O, widzisz nawet ich nie znałam i nigdzie w mojej okolicy nie widziałam Z Doorenbosami nawet ciężko. Czytam że one nisko się rozgałęziaja a mi zależy żeby wysoko była korona a pienie goły.
Ja swoje w narożniku posadziłam co 2,6m. Doorenbosy mogą mieć korony do 7m średnicy więc i tak będą się ze sobą łączyć. Z drugiej strony brzozy w naturze rosną często w grupach i natura przecież nie sadzi ich z centymetrem.
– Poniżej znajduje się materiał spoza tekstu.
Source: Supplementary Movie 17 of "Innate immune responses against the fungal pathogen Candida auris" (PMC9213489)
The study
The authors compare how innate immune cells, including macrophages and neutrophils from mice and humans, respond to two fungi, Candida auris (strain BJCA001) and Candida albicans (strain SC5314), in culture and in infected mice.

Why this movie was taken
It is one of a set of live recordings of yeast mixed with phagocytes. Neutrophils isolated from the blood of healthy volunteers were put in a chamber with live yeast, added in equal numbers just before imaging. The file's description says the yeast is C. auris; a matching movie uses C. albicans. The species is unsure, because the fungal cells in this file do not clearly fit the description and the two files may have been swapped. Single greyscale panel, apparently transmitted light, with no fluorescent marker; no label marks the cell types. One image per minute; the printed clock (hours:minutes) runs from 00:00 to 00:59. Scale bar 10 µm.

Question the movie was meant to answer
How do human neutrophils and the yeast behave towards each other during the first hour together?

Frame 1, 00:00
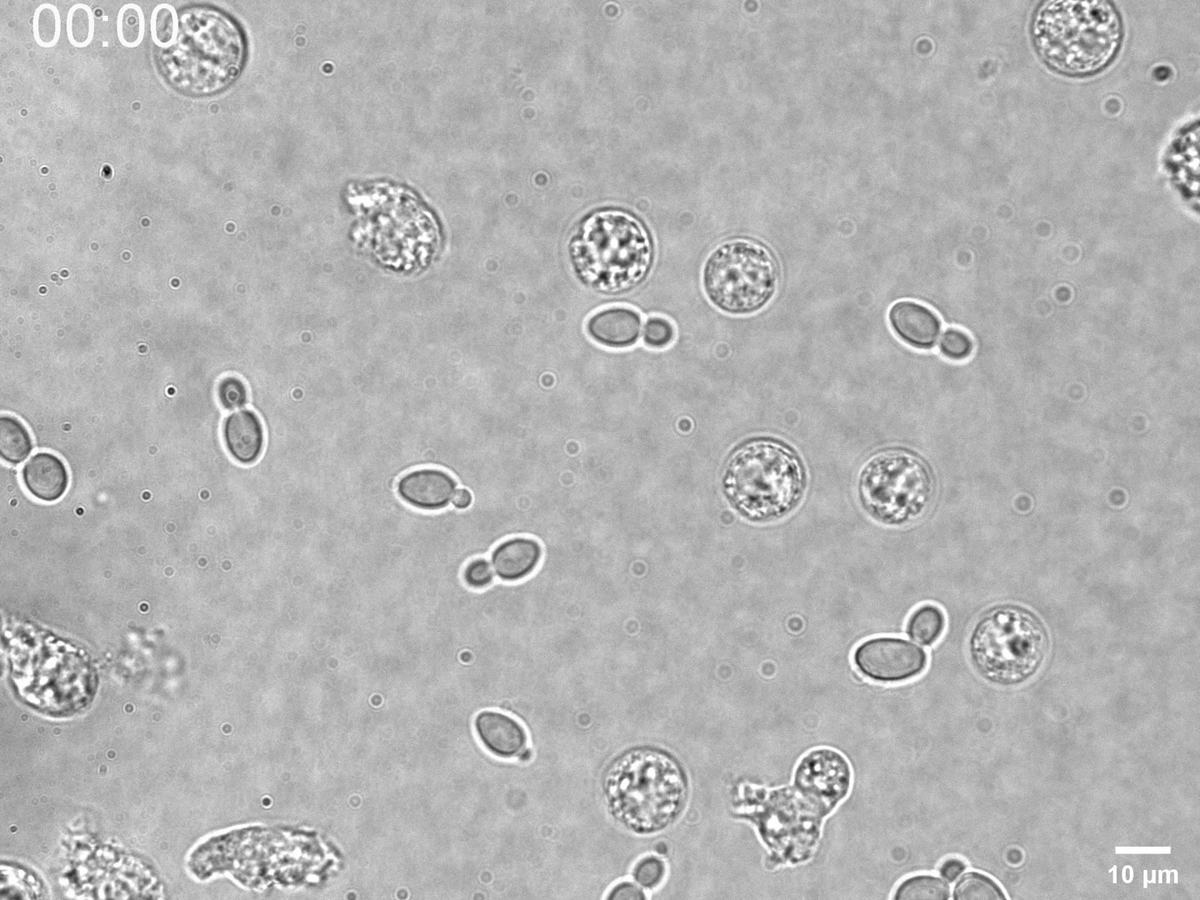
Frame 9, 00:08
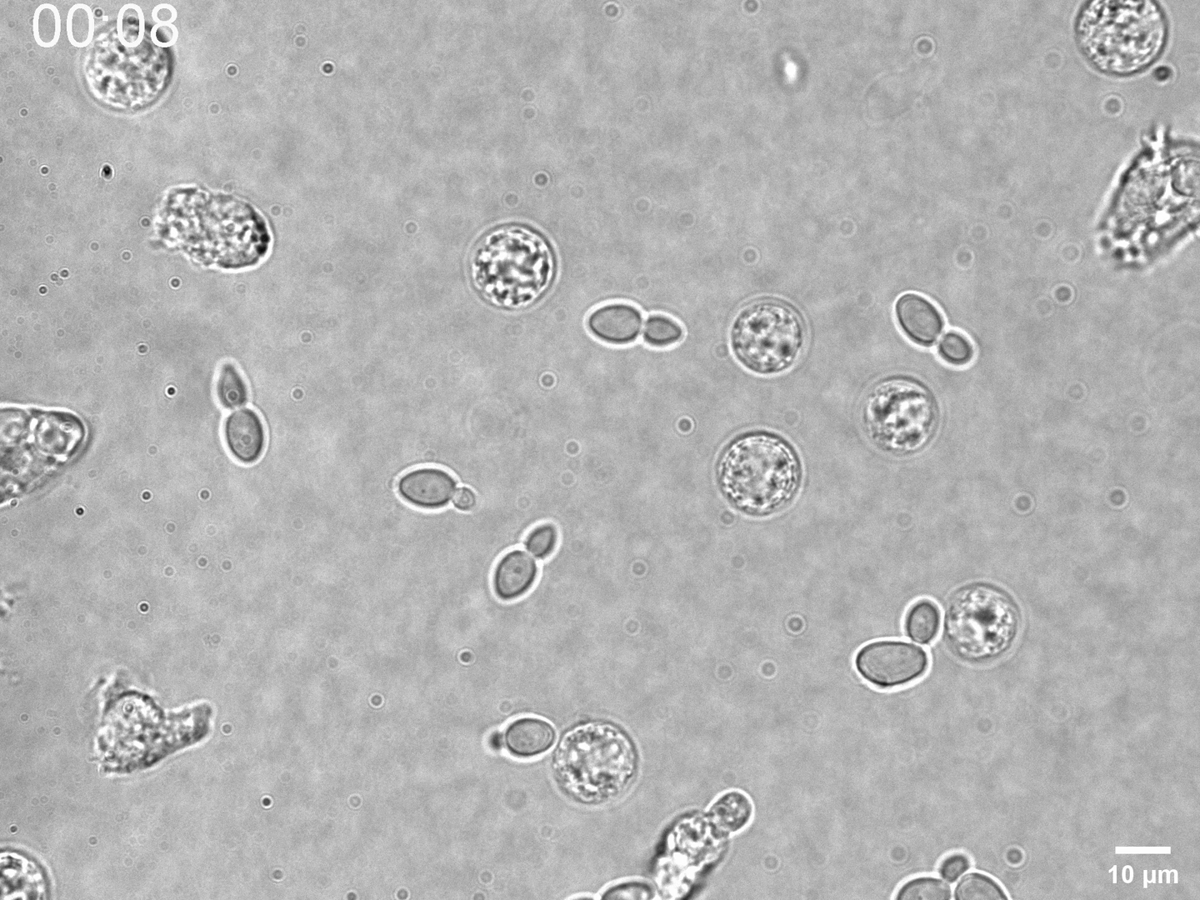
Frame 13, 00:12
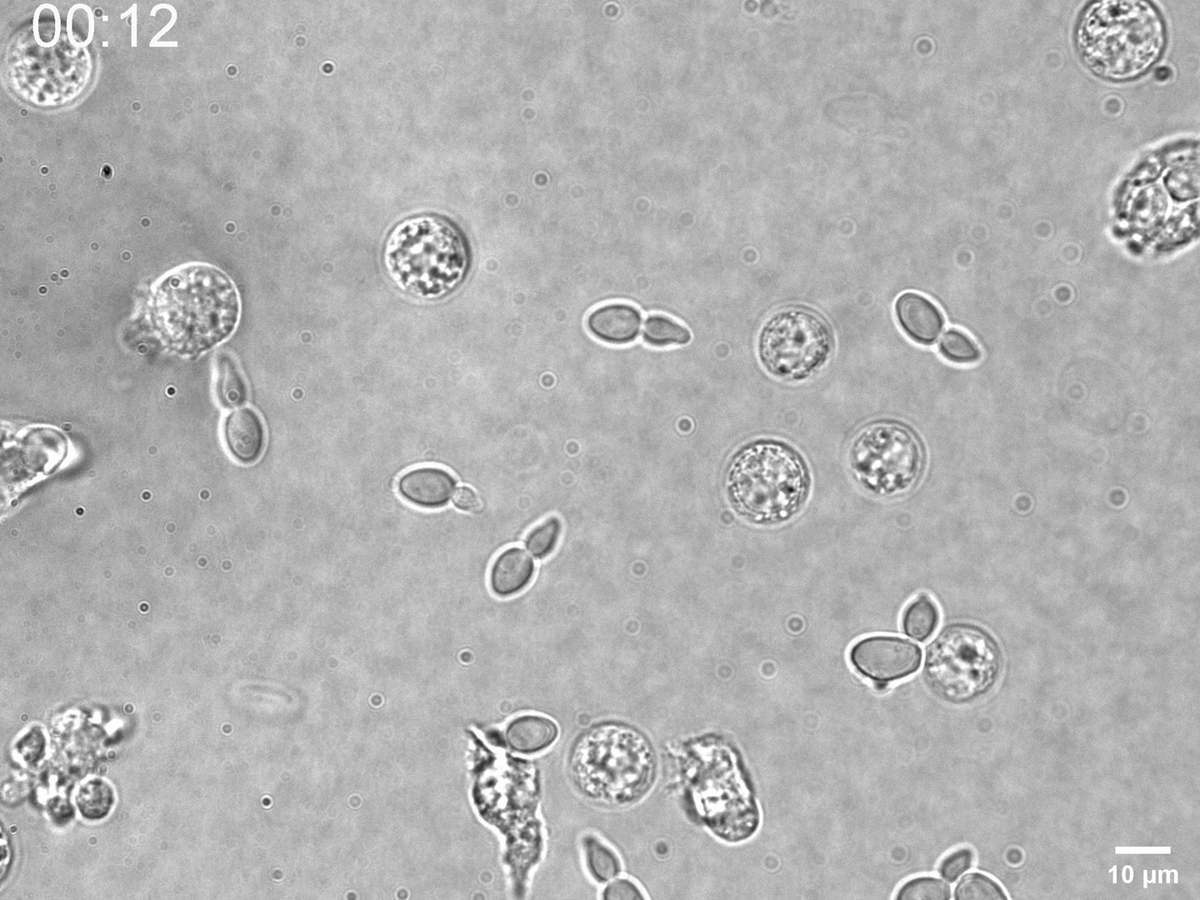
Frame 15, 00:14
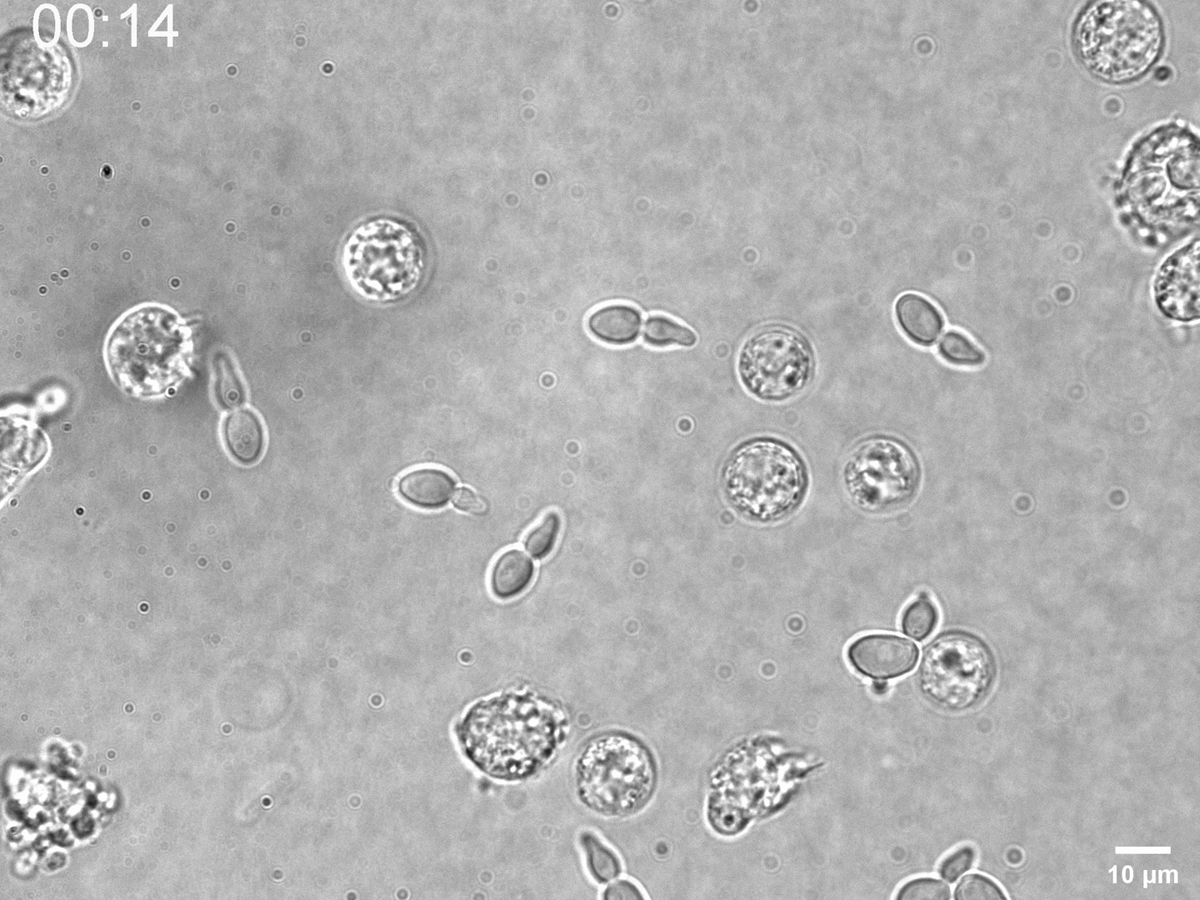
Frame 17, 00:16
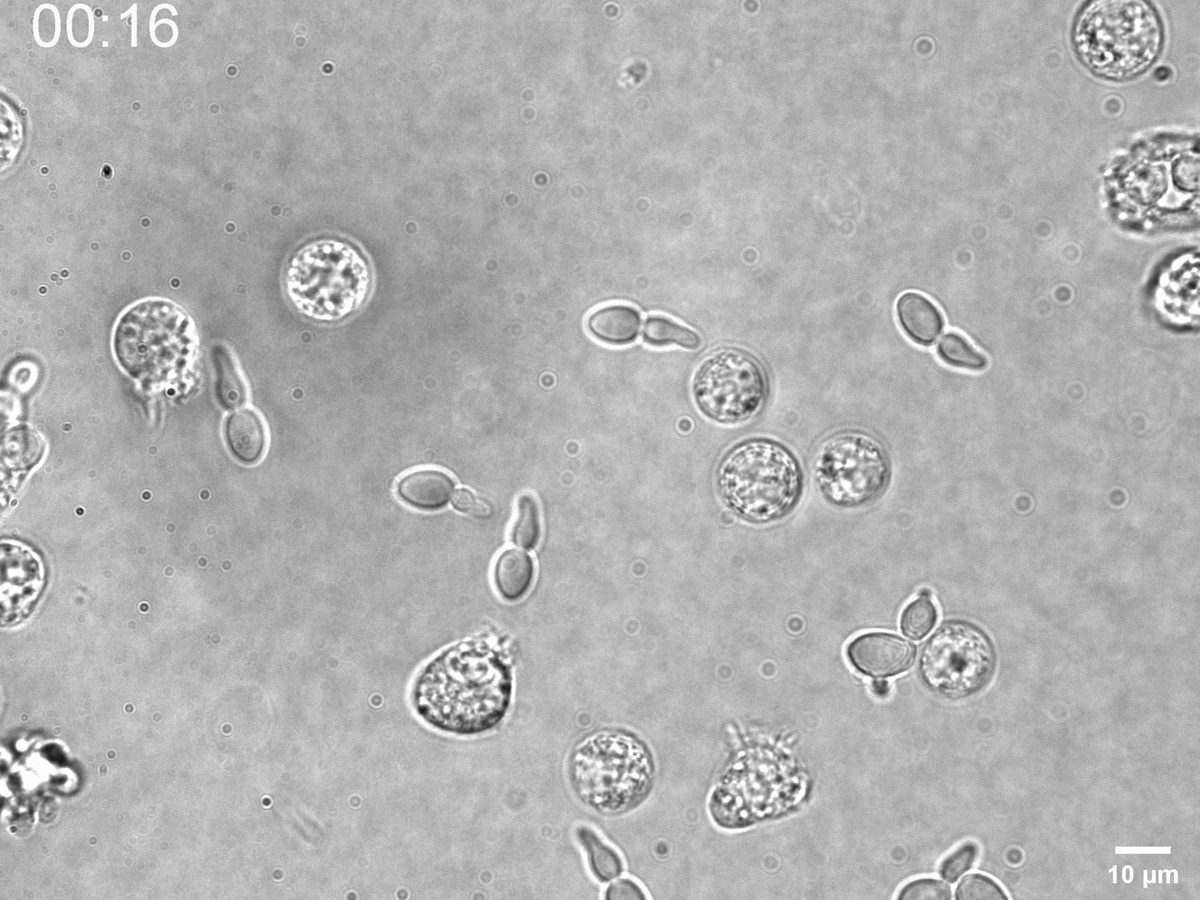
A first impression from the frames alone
A round, unpolarised cell travels steadily to a filamenting yeast, then stays there without eating it. The frames show this cell staying round, with no visible front or tail, while it moves roughly 55-60 µm (by the printed scale bar) toward the left from 00:00 to about 00:18. It then wanders only a few micrometres around the upper-left yeast until 00:59. The notes called its short steps drift. Over the whole path, though, it goes too far in one direction for thermal motion of a sphere this size (established physics, my rough estimate: about 10 µm along one axis in 18 min). A neighbouring round cell moves down and to the right instead, and the largest central one hardly moves, so uniform flow does not explain it. Guesses: very weak adhesion with invisible cortical or swimming-type motility, local convection, or passive trapping on arrival. If the motion is active, sensing and travel would be intact here while engulfment is missing.

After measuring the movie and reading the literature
A round neutrophil drifts; hunting is not shown
One round, unpolarised human neutrophil really does move steadily to a sprouting yeast and linger there without eating it, but some other round cells and empty ring-like particles drift too, so passive carriage by fluid is more likely than hunting, although it is not proven.

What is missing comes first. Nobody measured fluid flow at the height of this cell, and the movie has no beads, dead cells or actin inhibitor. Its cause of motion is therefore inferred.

Ja miałabym tylko obawy, że gęsto posadzone będą się wyciągać do światła a i korzenie w takim nagromadzeniu uniemożliwią życie roślinom rosnącym pod brzozami...
Powiem Ci, ze w sezonie na tej rabacie jest mega kolorowo, bo kwitną naparstnice, lilie, piwonie, liliowce, lawendy, dalej róże etc.
Ale może rzeczywiście to dobry pomysł.... Hmmm jakiś bordowy buk kolumnowy? A nie będzie za duży misz masz? Że sporo sosen (jest ich tam 7 szt., tylko niektóre małe jeszcze.), 5 szt Doorenbosów i jeszcze byłyby bordowe drzewa?
Jak myślisz?
Właśnie chyba jednak trzy drzewka posadzę nie cztery, za gęsto by było. Teraz tak myślę czy nie iść w bordo, ale nie jestem do tego koloru w tym miejscu przekonana.